■ **What you will do**:
Copy each line of the listing where the word "taken" can be found.

■ **Materials provided**:
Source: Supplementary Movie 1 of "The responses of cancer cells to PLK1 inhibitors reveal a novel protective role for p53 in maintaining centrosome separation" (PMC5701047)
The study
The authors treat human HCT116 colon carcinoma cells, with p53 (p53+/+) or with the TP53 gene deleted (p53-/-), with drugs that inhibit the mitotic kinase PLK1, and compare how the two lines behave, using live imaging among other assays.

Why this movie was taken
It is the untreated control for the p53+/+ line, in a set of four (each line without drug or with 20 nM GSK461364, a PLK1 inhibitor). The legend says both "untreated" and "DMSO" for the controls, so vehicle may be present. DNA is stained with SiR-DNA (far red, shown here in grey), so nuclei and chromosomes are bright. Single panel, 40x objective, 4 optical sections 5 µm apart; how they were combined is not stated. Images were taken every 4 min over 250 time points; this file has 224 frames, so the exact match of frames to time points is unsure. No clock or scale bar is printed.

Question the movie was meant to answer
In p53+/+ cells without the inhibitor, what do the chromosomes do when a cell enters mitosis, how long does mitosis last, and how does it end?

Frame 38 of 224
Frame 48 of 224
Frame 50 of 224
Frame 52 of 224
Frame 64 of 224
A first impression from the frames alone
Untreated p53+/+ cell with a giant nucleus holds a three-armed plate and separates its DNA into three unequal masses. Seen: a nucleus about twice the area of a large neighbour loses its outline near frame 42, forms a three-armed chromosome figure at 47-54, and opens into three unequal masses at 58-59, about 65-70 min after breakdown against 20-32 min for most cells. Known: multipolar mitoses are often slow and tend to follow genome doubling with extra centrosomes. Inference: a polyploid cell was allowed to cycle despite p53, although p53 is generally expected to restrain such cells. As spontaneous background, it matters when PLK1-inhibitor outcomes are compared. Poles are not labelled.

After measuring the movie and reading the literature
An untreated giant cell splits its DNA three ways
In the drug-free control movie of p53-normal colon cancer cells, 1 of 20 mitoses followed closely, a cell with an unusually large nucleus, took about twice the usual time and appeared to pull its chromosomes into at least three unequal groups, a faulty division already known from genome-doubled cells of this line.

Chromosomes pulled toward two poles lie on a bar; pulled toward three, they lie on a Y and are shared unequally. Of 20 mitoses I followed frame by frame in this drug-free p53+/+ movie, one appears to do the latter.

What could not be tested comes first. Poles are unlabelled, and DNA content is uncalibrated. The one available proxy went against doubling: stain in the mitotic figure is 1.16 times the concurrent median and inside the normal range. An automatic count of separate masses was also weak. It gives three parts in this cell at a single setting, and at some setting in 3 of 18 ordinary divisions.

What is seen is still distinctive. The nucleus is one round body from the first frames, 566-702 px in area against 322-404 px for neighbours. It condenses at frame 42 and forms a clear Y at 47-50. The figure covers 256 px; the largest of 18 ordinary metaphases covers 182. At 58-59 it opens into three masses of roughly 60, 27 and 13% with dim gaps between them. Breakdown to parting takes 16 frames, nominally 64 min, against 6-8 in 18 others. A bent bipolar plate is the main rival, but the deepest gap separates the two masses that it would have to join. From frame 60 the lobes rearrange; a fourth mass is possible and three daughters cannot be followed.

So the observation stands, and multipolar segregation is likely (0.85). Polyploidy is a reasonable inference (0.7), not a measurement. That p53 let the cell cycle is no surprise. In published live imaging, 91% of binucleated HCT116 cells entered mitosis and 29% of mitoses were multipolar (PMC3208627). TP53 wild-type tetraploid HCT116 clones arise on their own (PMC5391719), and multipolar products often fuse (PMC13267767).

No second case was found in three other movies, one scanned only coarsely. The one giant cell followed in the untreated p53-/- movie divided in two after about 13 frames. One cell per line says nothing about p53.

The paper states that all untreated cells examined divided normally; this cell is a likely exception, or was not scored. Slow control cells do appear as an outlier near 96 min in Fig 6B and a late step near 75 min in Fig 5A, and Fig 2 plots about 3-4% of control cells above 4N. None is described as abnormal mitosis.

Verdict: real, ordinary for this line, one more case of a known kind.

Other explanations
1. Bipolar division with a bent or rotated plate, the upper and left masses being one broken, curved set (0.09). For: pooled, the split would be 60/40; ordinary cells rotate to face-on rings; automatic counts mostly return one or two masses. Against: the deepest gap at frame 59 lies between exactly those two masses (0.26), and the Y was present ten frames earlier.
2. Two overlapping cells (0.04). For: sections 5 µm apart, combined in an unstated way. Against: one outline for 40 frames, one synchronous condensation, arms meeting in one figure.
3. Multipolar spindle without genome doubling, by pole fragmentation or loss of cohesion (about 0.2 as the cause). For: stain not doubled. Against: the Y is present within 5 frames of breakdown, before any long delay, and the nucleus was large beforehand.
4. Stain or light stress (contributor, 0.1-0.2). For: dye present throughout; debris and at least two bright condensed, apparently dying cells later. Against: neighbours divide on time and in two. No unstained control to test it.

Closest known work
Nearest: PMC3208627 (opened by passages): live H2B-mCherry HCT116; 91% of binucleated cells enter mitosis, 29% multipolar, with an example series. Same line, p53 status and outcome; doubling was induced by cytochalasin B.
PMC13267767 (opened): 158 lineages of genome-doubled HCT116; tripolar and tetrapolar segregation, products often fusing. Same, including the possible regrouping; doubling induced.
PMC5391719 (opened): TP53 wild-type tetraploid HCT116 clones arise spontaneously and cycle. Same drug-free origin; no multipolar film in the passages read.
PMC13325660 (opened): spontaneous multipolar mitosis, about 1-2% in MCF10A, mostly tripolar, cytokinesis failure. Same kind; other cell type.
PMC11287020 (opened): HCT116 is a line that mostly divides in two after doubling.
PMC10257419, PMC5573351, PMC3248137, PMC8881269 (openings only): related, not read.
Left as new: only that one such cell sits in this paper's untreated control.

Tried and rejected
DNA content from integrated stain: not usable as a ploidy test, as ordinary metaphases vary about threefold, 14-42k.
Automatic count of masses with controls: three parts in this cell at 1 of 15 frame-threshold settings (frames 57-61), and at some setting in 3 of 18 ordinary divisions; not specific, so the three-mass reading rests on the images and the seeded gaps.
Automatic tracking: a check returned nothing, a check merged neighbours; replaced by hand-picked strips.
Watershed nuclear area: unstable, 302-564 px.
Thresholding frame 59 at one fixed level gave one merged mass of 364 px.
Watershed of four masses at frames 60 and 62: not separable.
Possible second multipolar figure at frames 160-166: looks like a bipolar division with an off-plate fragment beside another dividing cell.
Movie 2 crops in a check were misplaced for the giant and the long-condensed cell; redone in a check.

■ **Reply**:
Why this movie was taken
It is the untreated control for the p53+/+ line, in a set of four (each line without drug or with 20 nM GSK461364, a PLK1 inhibitor). The legend says both "untreated" and "DMSO" for the controls, so vehicle may be present. DNA is stained with SiR-DNA (far red, shown here in grey), so nuclei and chromosomes are bright. Single panel, 40x objective, 4 optical sections 5 µm apart; how they were combined is not stated. Images were taken every 4 min over 250 time points; this file has 224 frames, so the exact match of frames to time points is unsure. No clock or scale bar is printed.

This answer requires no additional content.